* **What is being asked**
Make an exact copy of all the entries, with the pictures left out.

* **Extracted information**

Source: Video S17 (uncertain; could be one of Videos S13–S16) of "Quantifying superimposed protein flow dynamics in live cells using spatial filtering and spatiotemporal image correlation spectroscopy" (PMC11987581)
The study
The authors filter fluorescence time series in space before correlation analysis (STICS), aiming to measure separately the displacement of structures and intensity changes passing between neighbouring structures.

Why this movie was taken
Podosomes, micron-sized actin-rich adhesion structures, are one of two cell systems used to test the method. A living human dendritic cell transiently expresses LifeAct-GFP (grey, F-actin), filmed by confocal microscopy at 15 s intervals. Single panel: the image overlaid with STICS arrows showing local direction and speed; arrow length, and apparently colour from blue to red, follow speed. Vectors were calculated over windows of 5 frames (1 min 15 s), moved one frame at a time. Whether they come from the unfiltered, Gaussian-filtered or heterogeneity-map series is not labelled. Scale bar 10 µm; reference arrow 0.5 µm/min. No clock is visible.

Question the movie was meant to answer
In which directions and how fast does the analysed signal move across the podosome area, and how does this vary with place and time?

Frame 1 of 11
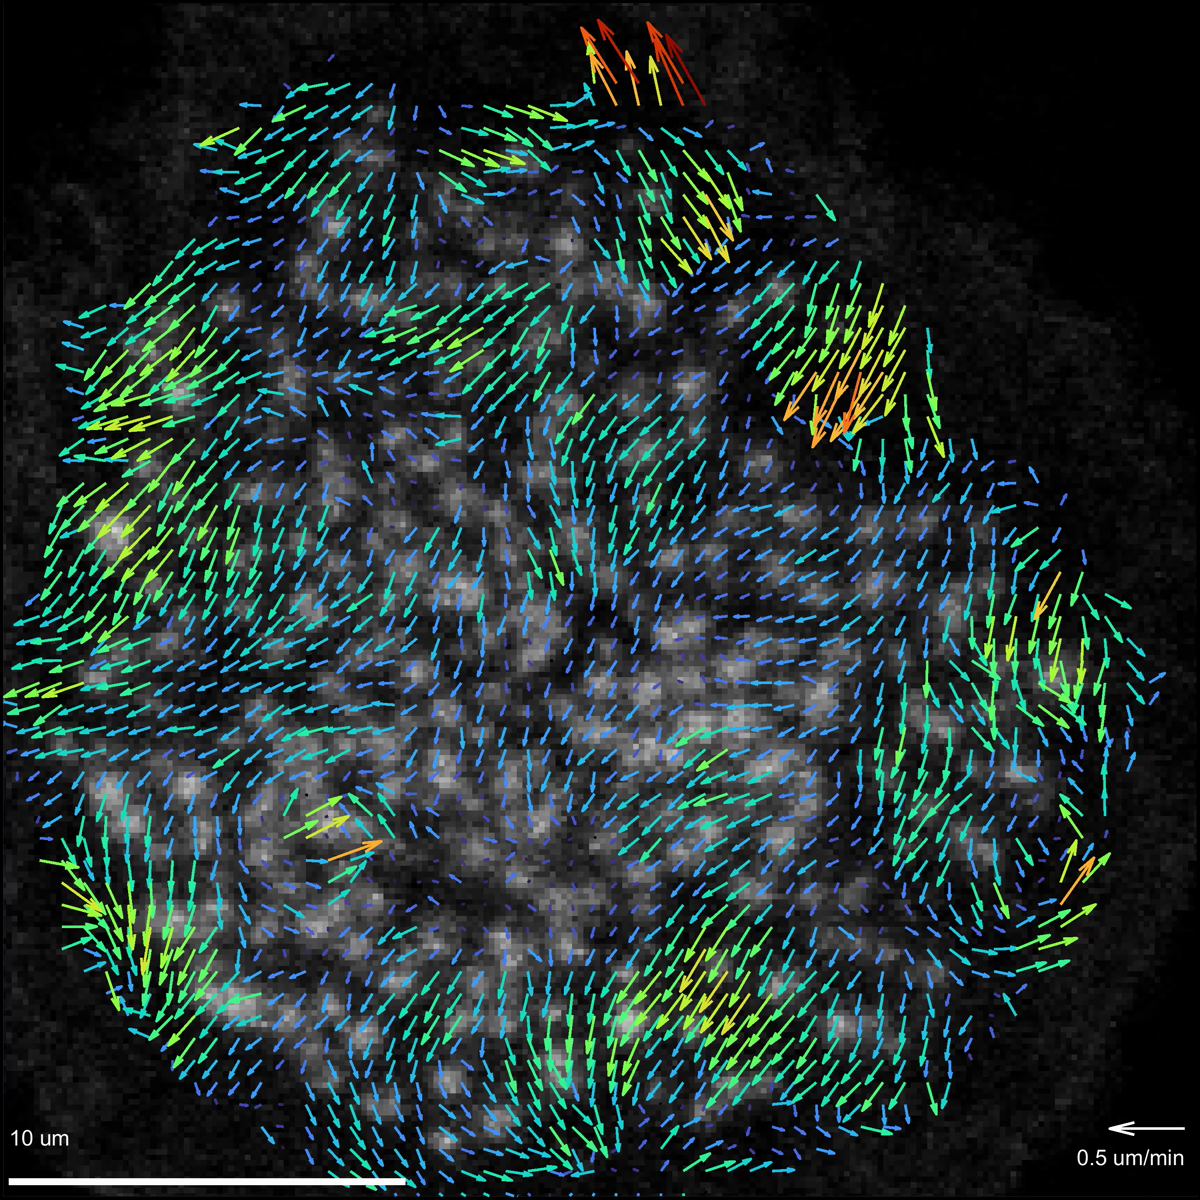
A human dendritic cell presses a dense carpet of podosomes, about 28 µm across, against its substrate, and LifeAct-GFP reports their F-actin as bright, roughly micron-sized spots. From other work, each podosome has a protrusive core of Arp2/3-branched actin, surrounded by an integrin, talin and vinculin ring. Myosin IIA-containing filaments link neighbouring cores, which stiffen and soften as actin polymerises and turns over. Signal can therefore move in two ways: podosomes can shift bodily, or F-actin can rise and fall in sequence across neighbours that stay put. The experiment asks how fast and in which direction this combined signal travels.

The cluster is already established, with closely packed cores throughout and only faint F-actin in the surrounding cell margin. Over this first 75 s window its motion is slow and regionally coherent. Most central vectors are well below 0.5 µm/min, while faster patches lie mainly near the edge. Many point the same way, inward on one flank and outward on the opposite one, which suggests the network is probably shifting as a whole. A small interior group runs against this trend, perhaps from local core turnover. The fastest edge arrows lie over little F-actin, so they are weak evidence for real transport.

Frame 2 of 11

* **Answer to this problem**
Source: Video S17 (uncertain; could be one of Videos S13–S16) of "Quantifying superimposed protein flow dynamics in live cells using spatial filtering and spatiotemporal image correlation spectroscopy" (PMC11987581)
The study
The authors filter fluorescence time series in space before correlation analysis (STICS), aiming to measure separately the displacement of structures and intensity changes passing between neighbouring structures.

Why this movie was taken
Podosomes, micron-sized actin-rich adhesion structures, are one of two cell systems used to test the method. A living human dendritic cell transiently expresses LifeAct-GFP (grey, F-actin), filmed by confocal microscopy at 15 s intervals. Single panel: the image overlaid with STICS arrows showing local direction and speed; arrow length, and apparently colour from blue to red, follow speed. Vectors were calculated over windows of 5 frames (1 min 15 s), moved one frame at a time. Whether they come from the unfiltered, Gaussian-filtered or heterogeneity-map series is not labelled. Scale bar 10 µm; reference arrow 0.5 µm/min. No clock is visible.

Question the movie was meant to answer
In which directions and how fast does the analysed signal move across the podosome area, and how does this vary with place and time?

Frame 1 of 11
A human dendritic cell presses a dense carpet of podosomes, about 28 µm across, against its substrate, and LifeAct-GFP reports their F-actin as bright, roughly micron-sized spots. From other work, each podosome has a protrusive core of Arp2/3-branched actin, surrounded by an integrin, talin and vinculin ring. Myosin IIA-containing filaments link neighbouring cores, which stiffen and soften as actin polymerises and turns over. Signal can therefore move in two ways: podosomes can shift bodily, or F-actin can rise and fall in sequence across neighbours that stay put. The experiment asks how fast and in which direction this combined signal travels.

The cluster is already established, with closely packed cores throughout and only faint F-actin in the surrounding cell margin. Over this first 75 s window its motion is slow and regionally coherent. Most central vectors are well below 0.5 µm/min, while faster patches lie mainly near the edge. Many point the same way, inward on one flank and outward on the opposite one, which suggests the network is probably shifting as a whole. A small interior group runs against this trend, perhaps from local core turnover. The fastest edge arrows lie over little F-actin, so they are weak evidence for real transport.

Frame 2 of 11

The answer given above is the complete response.